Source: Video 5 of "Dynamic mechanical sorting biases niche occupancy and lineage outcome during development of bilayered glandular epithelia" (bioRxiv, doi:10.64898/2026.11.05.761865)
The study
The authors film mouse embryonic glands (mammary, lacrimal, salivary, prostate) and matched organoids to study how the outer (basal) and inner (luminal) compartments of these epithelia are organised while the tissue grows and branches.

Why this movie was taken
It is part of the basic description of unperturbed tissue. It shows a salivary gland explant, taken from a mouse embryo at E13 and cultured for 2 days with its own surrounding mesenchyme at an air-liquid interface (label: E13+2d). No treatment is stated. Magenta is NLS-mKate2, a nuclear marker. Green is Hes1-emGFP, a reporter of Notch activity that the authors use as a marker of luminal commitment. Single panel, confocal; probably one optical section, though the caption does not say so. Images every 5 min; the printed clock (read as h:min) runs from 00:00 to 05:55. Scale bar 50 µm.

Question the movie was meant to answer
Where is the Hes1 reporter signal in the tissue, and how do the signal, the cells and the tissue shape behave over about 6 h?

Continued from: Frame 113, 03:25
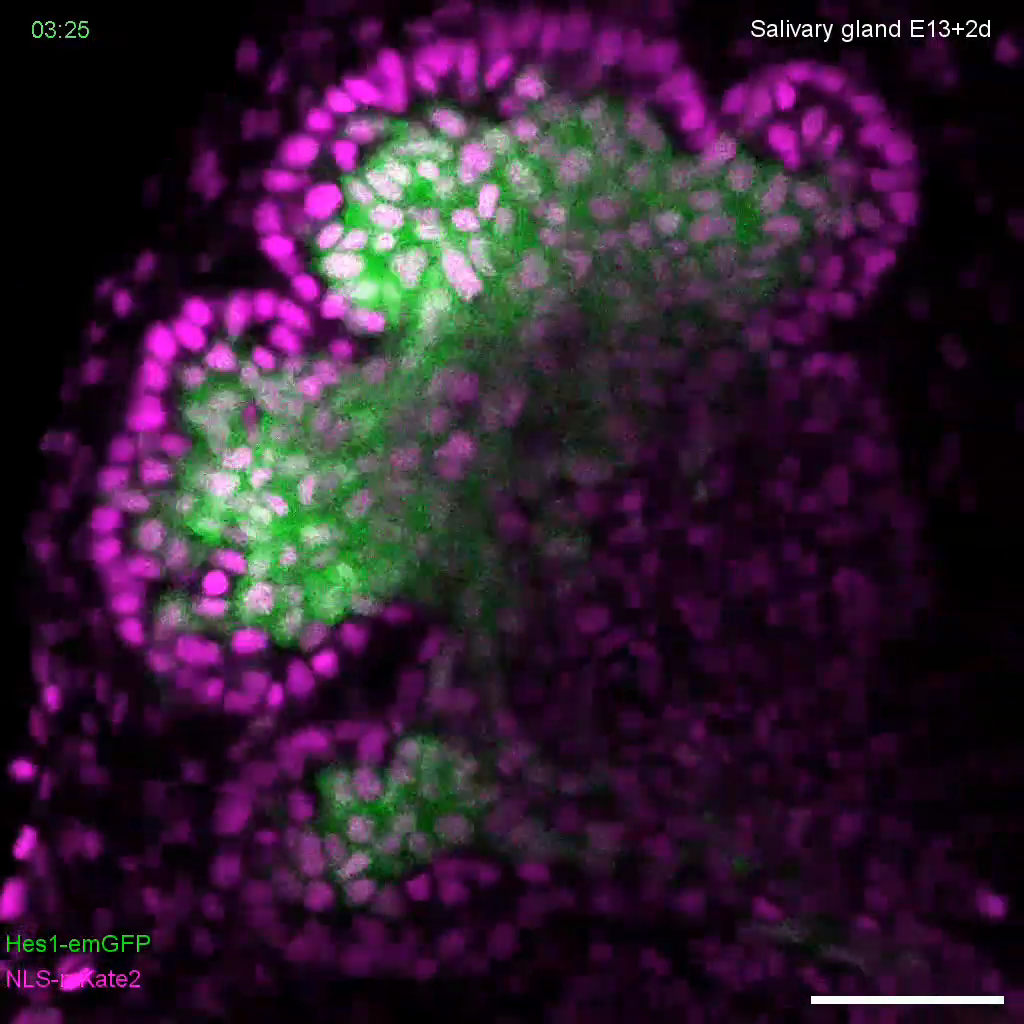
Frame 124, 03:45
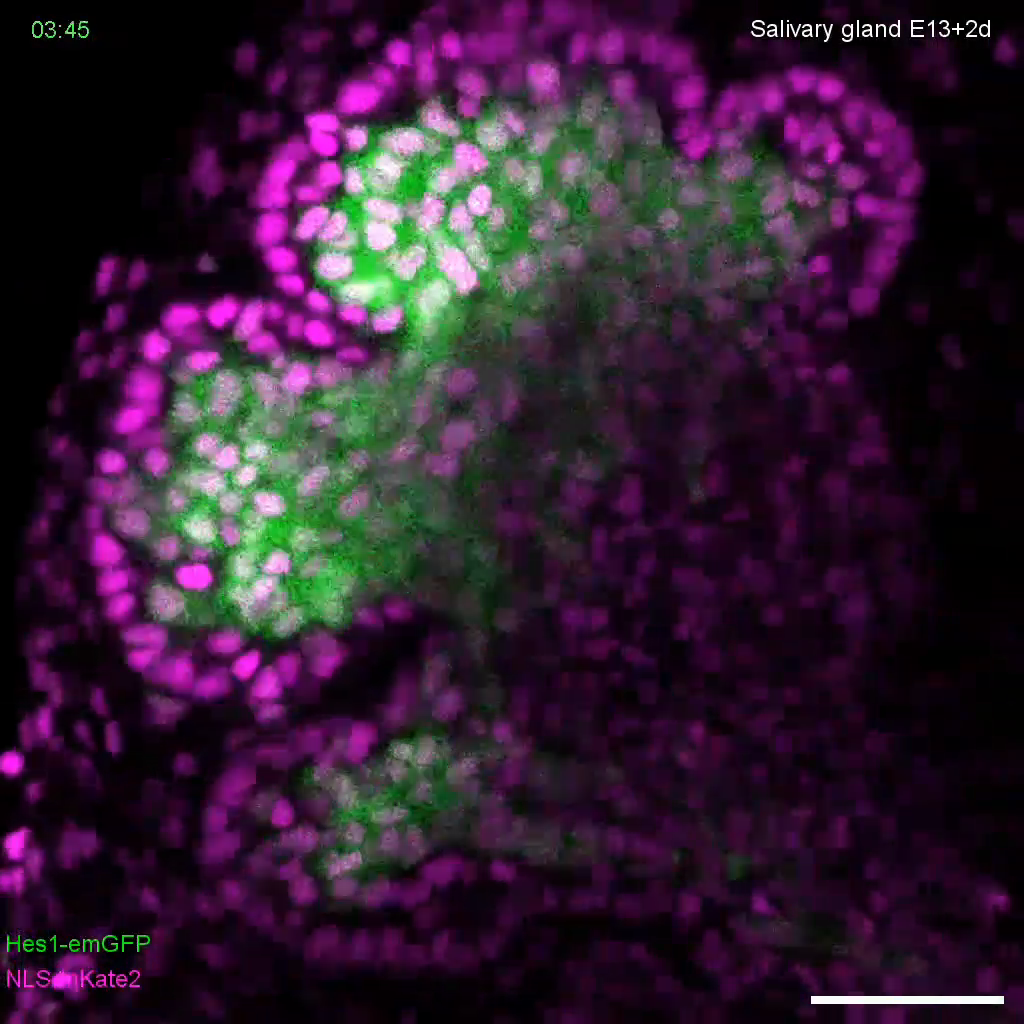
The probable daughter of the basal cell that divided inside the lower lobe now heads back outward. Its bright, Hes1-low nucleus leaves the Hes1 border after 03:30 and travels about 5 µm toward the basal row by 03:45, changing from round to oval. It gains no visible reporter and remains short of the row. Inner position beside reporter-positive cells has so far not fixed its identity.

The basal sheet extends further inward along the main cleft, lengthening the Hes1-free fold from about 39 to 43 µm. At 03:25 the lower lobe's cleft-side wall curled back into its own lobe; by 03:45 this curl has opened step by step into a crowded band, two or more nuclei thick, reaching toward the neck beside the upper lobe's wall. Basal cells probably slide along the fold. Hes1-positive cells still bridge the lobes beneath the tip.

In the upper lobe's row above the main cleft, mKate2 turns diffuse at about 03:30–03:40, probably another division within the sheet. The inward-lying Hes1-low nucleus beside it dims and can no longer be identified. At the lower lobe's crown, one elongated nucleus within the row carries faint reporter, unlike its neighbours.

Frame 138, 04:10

########

[Task to carry out]: Copy out precisely the lines from the line with "Question the movie was meant to answer" to the line with "Continued from: Frame 113, 03:25" in the material above, including those two lines and omitting all the rest.

[Exercise answer]:
Question the movie was meant to answer
Where is the Hes1 reporter signal in the tissue, and how do the signal, the cells and the tissue shape behave over about 6 h?

Continued from: Frame 113, 03:25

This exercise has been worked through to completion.